Format characterisation is the process of determining the format-specific significant properties of an object of a given format: “I have an object of format F; what are its salient properties?”
Characterisation also involves taking information about the digital object to build a richer context beyond its purely technical, structural details. For example, a word document usually records the author, the time of creation, the editing time, word count, and more, while a JPEG image file may carry information about the camera used to take it, time and day, and often even geolocation information. This information and the policy for this information to be extracted and duplicated outside the file is a key piece of metadata to be stored alongside the digital object.
Packaging, Cross-Check, Quality Assurance, Review
Finally, the digital object and the metadata gathered during identification, validation, and characterisation is prepared for storage. In this final stage of packaging, cross-checking, QA, and review, the digital object is formed and wrapped into an archival information package (AIP).

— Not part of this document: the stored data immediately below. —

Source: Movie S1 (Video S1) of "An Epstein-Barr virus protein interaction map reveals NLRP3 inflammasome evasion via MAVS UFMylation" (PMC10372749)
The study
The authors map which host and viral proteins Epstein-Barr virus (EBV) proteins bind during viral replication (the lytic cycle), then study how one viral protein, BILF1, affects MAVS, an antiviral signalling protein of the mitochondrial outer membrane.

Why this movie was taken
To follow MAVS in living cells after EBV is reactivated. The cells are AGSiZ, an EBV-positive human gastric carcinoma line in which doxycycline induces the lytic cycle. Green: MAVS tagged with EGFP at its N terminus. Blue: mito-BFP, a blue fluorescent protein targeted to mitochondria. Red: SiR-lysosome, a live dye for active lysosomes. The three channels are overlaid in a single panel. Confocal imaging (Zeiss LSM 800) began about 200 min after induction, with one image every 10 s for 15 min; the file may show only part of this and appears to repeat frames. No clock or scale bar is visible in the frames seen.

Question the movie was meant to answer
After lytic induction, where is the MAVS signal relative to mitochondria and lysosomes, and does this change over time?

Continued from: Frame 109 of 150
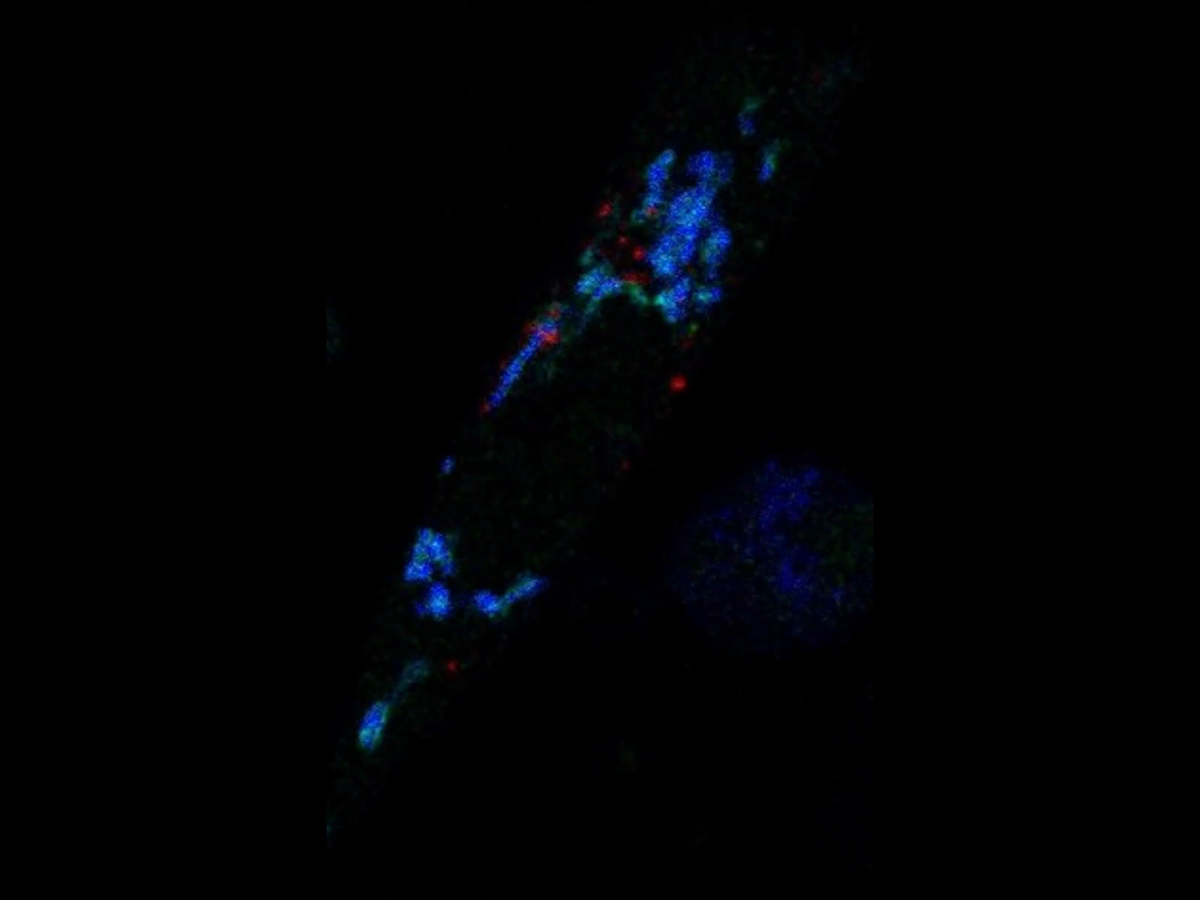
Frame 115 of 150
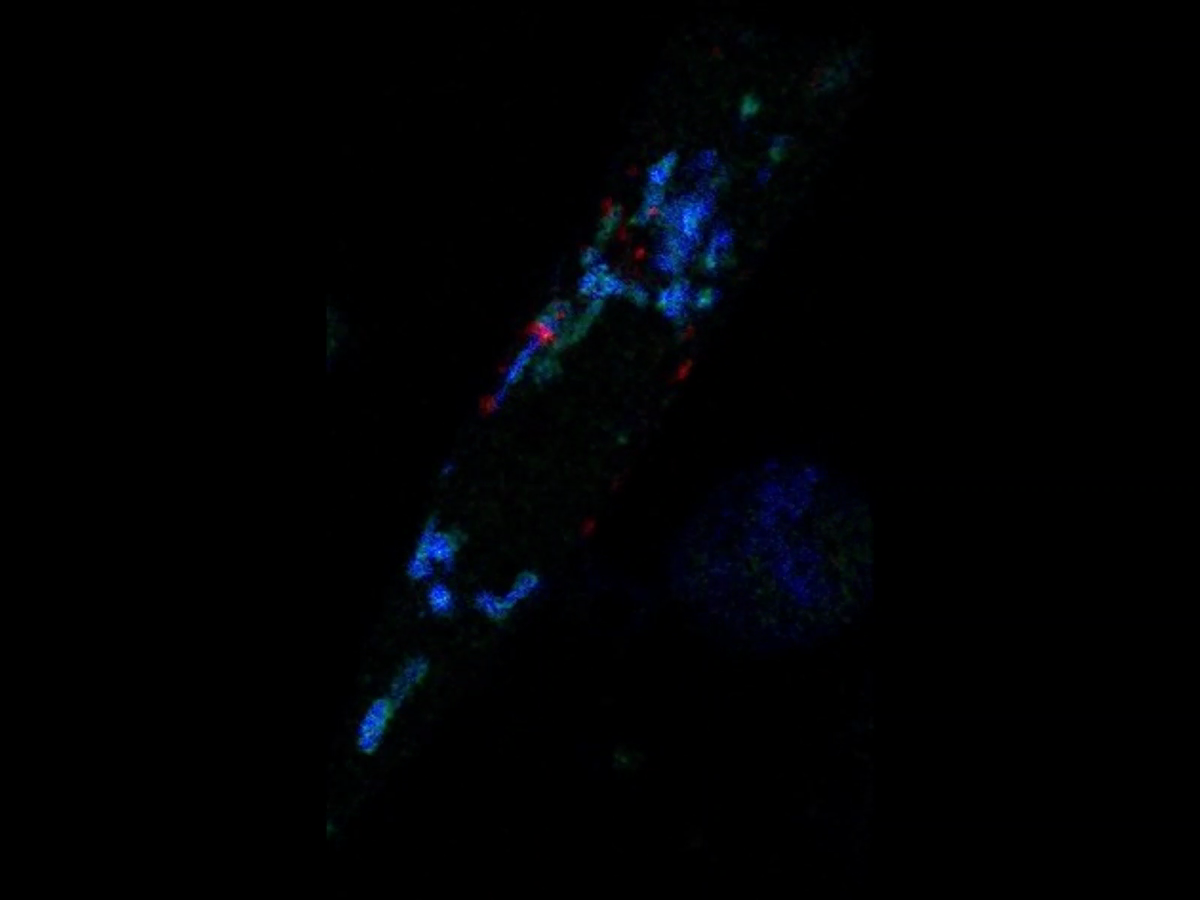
The compact MAVS spot below the large cluster has lost its EGFP where it met a lysosome: lysosomal signal is now clearer there, without MAVS. This is the sequence expected if an acidic lysosome took up the spot and quenched its EGFP, but no engulfment was seen, and the spot may simply have moved or left focus. The bright lysosome nearby has stretched toward the site.

Above the branching mass, the short MAVS-rich body is visible again with a lysosome at its tip, so its earlier fading was probably defocus. A broad MAVS-rich, mito-BFP-poor band now runs from the mass beside the presumed nucleus, while the bridge stops short of the large cluster.

Lysosomes are brighter at both ends of the marginal mitochondrion, overlapping mito-BFP at the inner end. At the far end, the two bodies' MAVS and mito-BFP signals have separated, so calling them small mitochondria was premature; motion between channel scans could contribute. The tapered process's rod and inner segment have rejoined, supporting an intermittent or out-of-focus link.

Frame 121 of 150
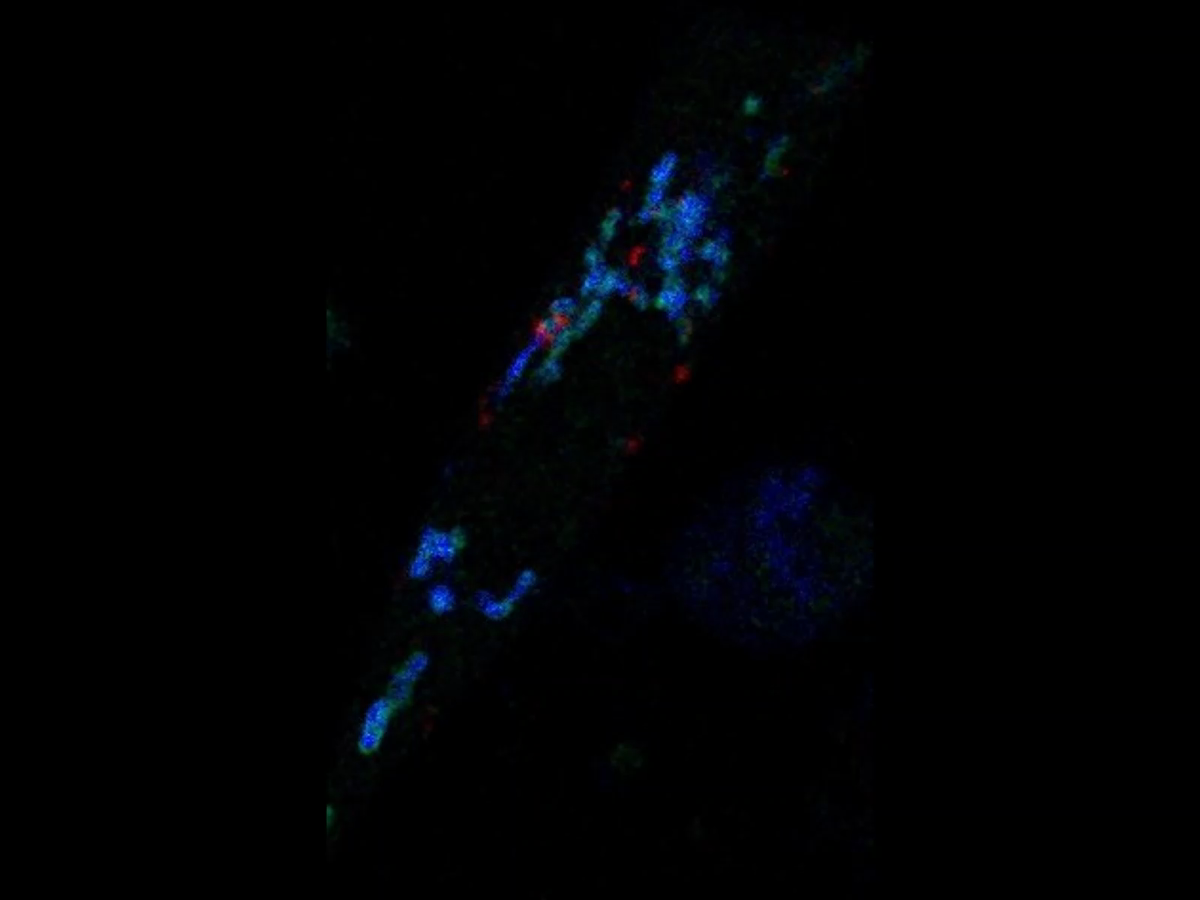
The fate of the MAVS spot that vanished at a lysosome is still open. MAVS is visible again just below the large cluster, with faint lysosomal signal mixed in, but as a short, elongated body only about half as bright as the compact spot that was there before, and the bright lysosome nearby has rounded up and stays apart. If it is the same body, the loss I described last time was movement or defocus rather than acid quenching; but this could equally be a different extension of the cluster, with the compact spot partly taken up or gone from view.

Beside the presumed nucleus, the broad MAVS band has narrowed into a beaded strand with clearer mito-BFP, so at least part of it is a matrix-containing mitochondrion. At the marginal mitochondrion, lysosomal signal has left the outer tip and spread from the inner end onto the adjoining MAVS-bearing body. This is now the closest MAVS–lysosome contact, but MAVS persists around it and uptake is not evident. At the far end, a lysosome newly touches the curved MAVS-rich body. Most MAVS remains mitochondrial.

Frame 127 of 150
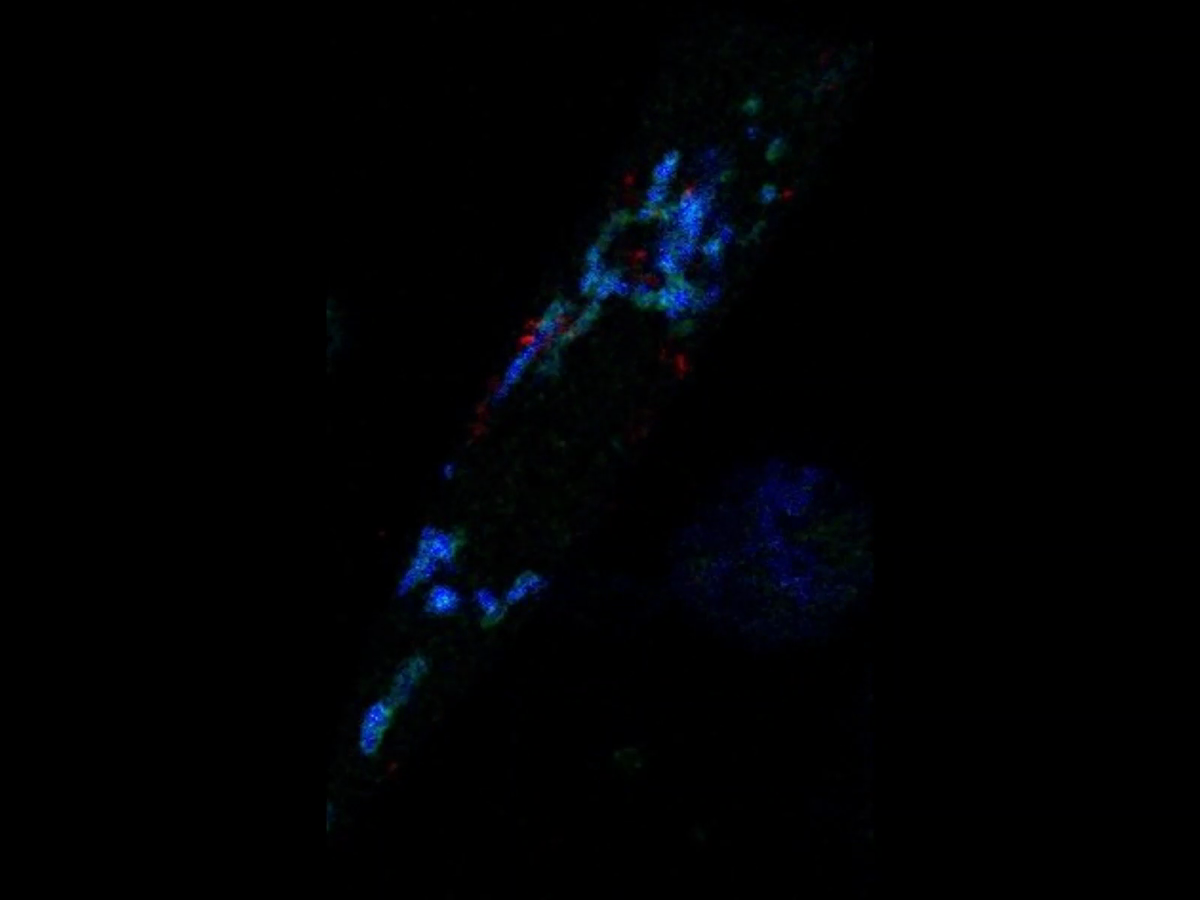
Mitochondria have linked into a near-complete ring around the lysosomes between the branching mass and the large cluster. The short MAVS-rich body above the mass now continues as an arch toward the cluster, rich in MAVS and poor in mito-BFP near its top, so it may be a thin or stretched mitochondrion. The lower bridge has also closed at its cluster end, but it now carries mito-BFP along its length while MAVS thins beside the mass, so it contains matrix. Fusion, close apposition or links entering focus would all fit.

The closest MAVS–lysosome contact has loosened again. At the marginal mitochondrion, the lysosomal patch has split into signal on either side, while mito-BFP runs unbroken into the MAVS-bearing body. Below the large cluster, the dim MAVS body has drawn closer to the cluster and lost its lysosomal signal without further loss of EGFP, favouring contact over uptake for this body.

Some mitochondria may be dividing: the curved one in the opposite cluster is now two mito-BFP pieces with MAVS near the gap. At the far end, the curved body has become compact, and a separate spot bearing both markers lies below it, near a lysosome. Neither break was seen.

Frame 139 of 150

To help us manage a growing number of products and ensure they are fit for purpose for the long term, we have developed a programme of work to enhance the OPF reference toolset. The goal is to enable users to easily adopt our products and incorporate them into their workflow.
We plan to consolidate the number of different elements in our reference toolset and provide a single user interface for our products. Our approach is to create consistency across the toolset and provide a solid foundation on which to build new functionality. In the future, we will offer users a flexible choice of modules and make it more straight-forward to integrate other tools.
By reducing the amount of redundant code and separating out old project infrastructure, we aim to minimise maintenance overheads while taking forward functional, sustainable products.
This work is overseen by our Product Board.